- **Work request**: Transcribe the lines below verbatim, skipping the images.

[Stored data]
<<<<

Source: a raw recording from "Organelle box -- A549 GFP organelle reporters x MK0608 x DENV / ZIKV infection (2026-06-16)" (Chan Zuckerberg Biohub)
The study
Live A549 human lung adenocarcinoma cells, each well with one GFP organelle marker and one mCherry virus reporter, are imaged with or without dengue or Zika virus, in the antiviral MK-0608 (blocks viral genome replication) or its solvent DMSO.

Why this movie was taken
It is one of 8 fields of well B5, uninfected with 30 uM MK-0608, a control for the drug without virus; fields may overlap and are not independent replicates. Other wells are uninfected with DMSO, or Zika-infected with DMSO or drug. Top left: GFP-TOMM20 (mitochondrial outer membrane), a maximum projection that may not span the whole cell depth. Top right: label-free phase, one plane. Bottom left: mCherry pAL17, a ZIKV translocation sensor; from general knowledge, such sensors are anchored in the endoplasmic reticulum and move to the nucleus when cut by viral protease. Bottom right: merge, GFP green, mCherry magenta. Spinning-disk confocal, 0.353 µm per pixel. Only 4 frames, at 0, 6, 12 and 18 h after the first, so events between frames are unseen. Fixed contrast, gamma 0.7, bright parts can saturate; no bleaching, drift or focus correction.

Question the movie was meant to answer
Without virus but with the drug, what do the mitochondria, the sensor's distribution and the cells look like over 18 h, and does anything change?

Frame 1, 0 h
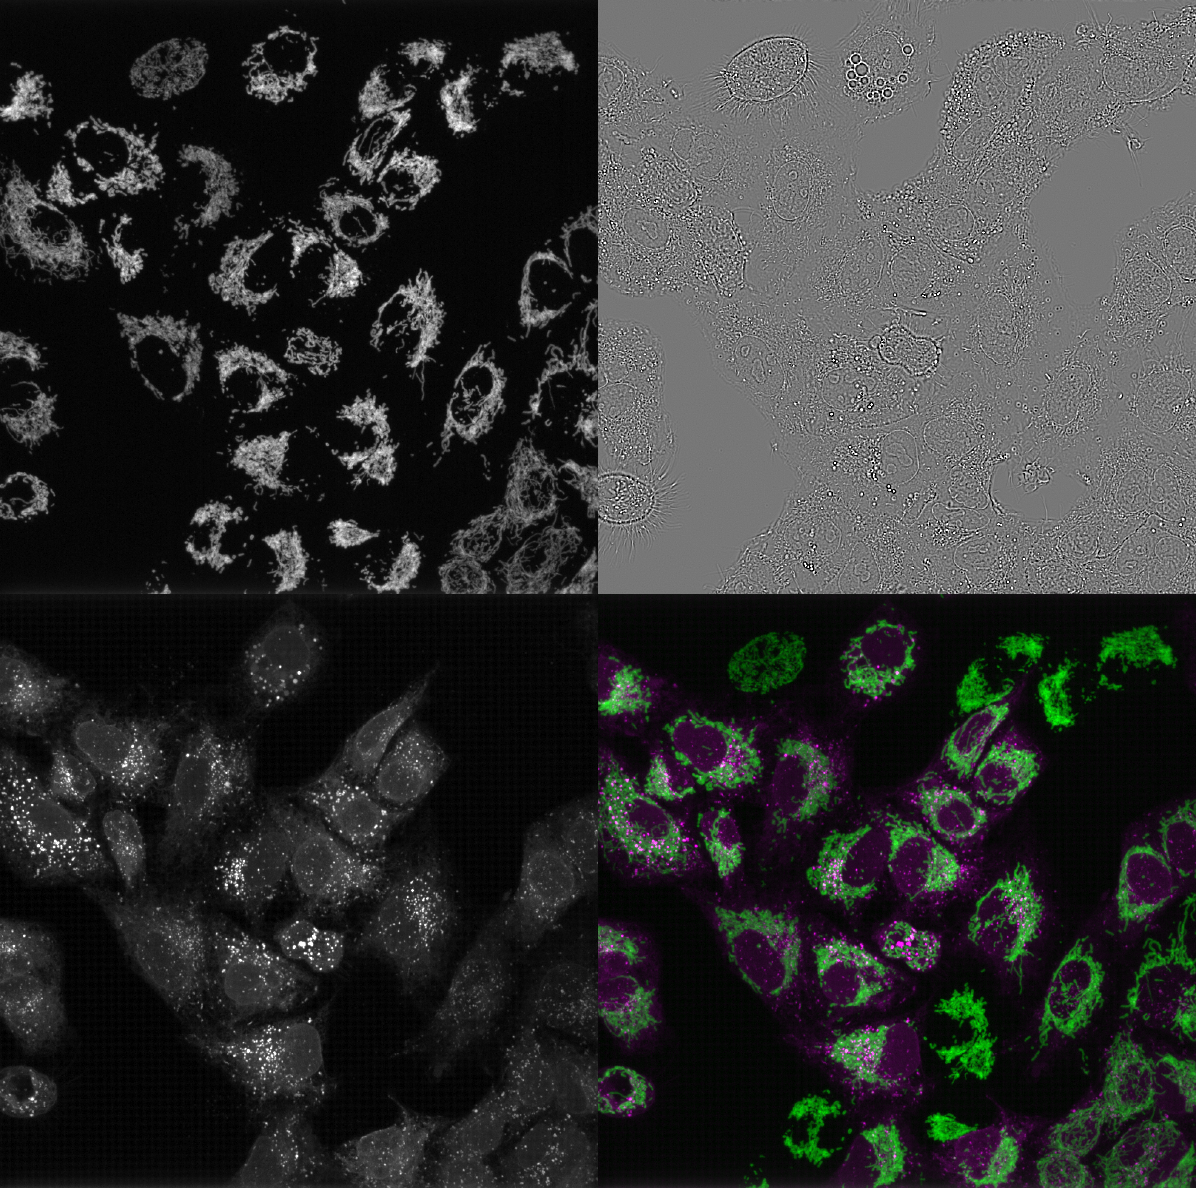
These are A549 lung carcinoma cells, whose mitochondria form a dynamic network that fuses, divides and travels along microtubules. GFP-TOMM20 marks the outer membrane. The mCherry sensor is expected to sit on the ER until viral protease cuts it and its reporter moves to the nucleus, as in a related reporter (PMC9640912). With no virus, any change must come from the drug, the cell cycle, culture or imaging. Mitochondria are a sensible place to look, because 2'-C-methyl ribonucleotides related to MK-0608 are used by mitochondrial RNA polymerase in vitro and stop its transcripts (PMC3499576).

Most cells are spread and look viable, in a patchy layer with open space. Their mitochondria are mostly short to long tubules, around the nucleus or capped to one side. Several cells are probably dividing: a sensor-negative cell rounded on retraction fibres has mitochondria scattered throughout its body; a second, at the field's edge, has a dark centre in its sensor signal; and a small two-lobed cell with large sensor puncta and short mitochondria in both lobes looks caught in cytokinesis. One spread cell holds vacuoles up to about 4 µm across.

The sensor is undetectable in several cells. Elsewhere it is diffuse, often rims the nucleus as an ER protein should, and forms bright perinuclear puncta, perhaps lysosomes, where mCherry can persist (PMC3931630). Many nuclei already carry faint signal, as bright as the cytoplasm or brighter, so nuclear mCherry alone cannot mean infection.

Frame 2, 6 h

>>>>

- **Solution below**:
Source: a raw recording from "Organelle box -- A549 GFP organelle reporters x MK0608 x DENV / ZIKV infection (2026-06-16)" (Chan Zuckerberg Biohub)
The study
Live A549 human lung adenocarcinoma cells, each well with one GFP organelle marker and one mCherry virus reporter, are imaged with or without dengue or Zika virus, in the antiviral MK-0608 (blocks viral genome replication) or its solvent DMSO.

Why this movie was taken
It is one of 8 fields of well B5, uninfected with 30 uM MK-0608, a control for the drug without virus; fields may overlap and are not independent replicates. Other wells are uninfected with DMSO, or Zika-infected with DMSO or drug. Top left: GFP-TOMM20 (mitochondrial outer membrane), a maximum projection that may not span the whole cell depth. Top right: label-free phase, one plane. Bottom left: mCherry pAL17, a ZIKV translocation sensor; from general knowledge, such sensors are anchored in the endoplasmic reticulum and move to the nucleus when cut by viral protease. Bottom right: merge, GFP green, mCherry magenta. Spinning-disk confocal, 0.353 µm per pixel. Only 4 frames, at 0, 6, 12 and 18 h after the first, so events between frames are unseen. Fixed contrast, gamma 0.7, bright parts can saturate; no bleaching, drift or focus correction.

Question the movie was meant to answer
Without virus but with the drug, what do the mitochondria, the sensor's distribution and the cells look like over 18 h, and does anything change?

Frame 1, 0 h
These are A549 lung carcinoma cells, whose mitochondria form a dynamic network that fuses, divides and travels along microtubules. GFP-TOMM20 marks the outer membrane. The mCherry sensor is expected to sit on the ER until viral protease cuts it and its reporter moves to the nucleus, as in a related reporter (PMC9640912). With no virus, any change must come from the drug, the cell cycle, culture or imaging. Mitochondria are a sensible place to look, because 2'-C-methyl ribonucleotides related to MK-0608 are used by mitochondrial RNA polymerase in vitro and stop its transcripts (PMC3499576).

Most cells are spread and look viable, in a patchy layer with open space. Their mitochondria are mostly short to long tubules, around the nucleus or capped to one side. Several cells are probably dividing: a sensor-negative cell rounded on retraction fibres has mitochondria scattered throughout its body; a second, at the field's edge, has a dark centre in its sensor signal; and a small two-lobed cell with large sensor puncta and short mitochondria in both lobes looks caught in cytokinesis. One spread cell holds vacuoles up to about 4 µm across.

The sensor is undetectable in several cells. Elsewhere it is diffuse, often rims the nucleus as an ER protein should, and forms bright perinuclear puncta, perhaps lysosomes, where mCherry can persist (PMC3931630). Many nuclei already carry faint signal, as bright as the cytoplasm or brighter, so nuclear mCherry alone cannot mean infection.

Frame 2, 6 h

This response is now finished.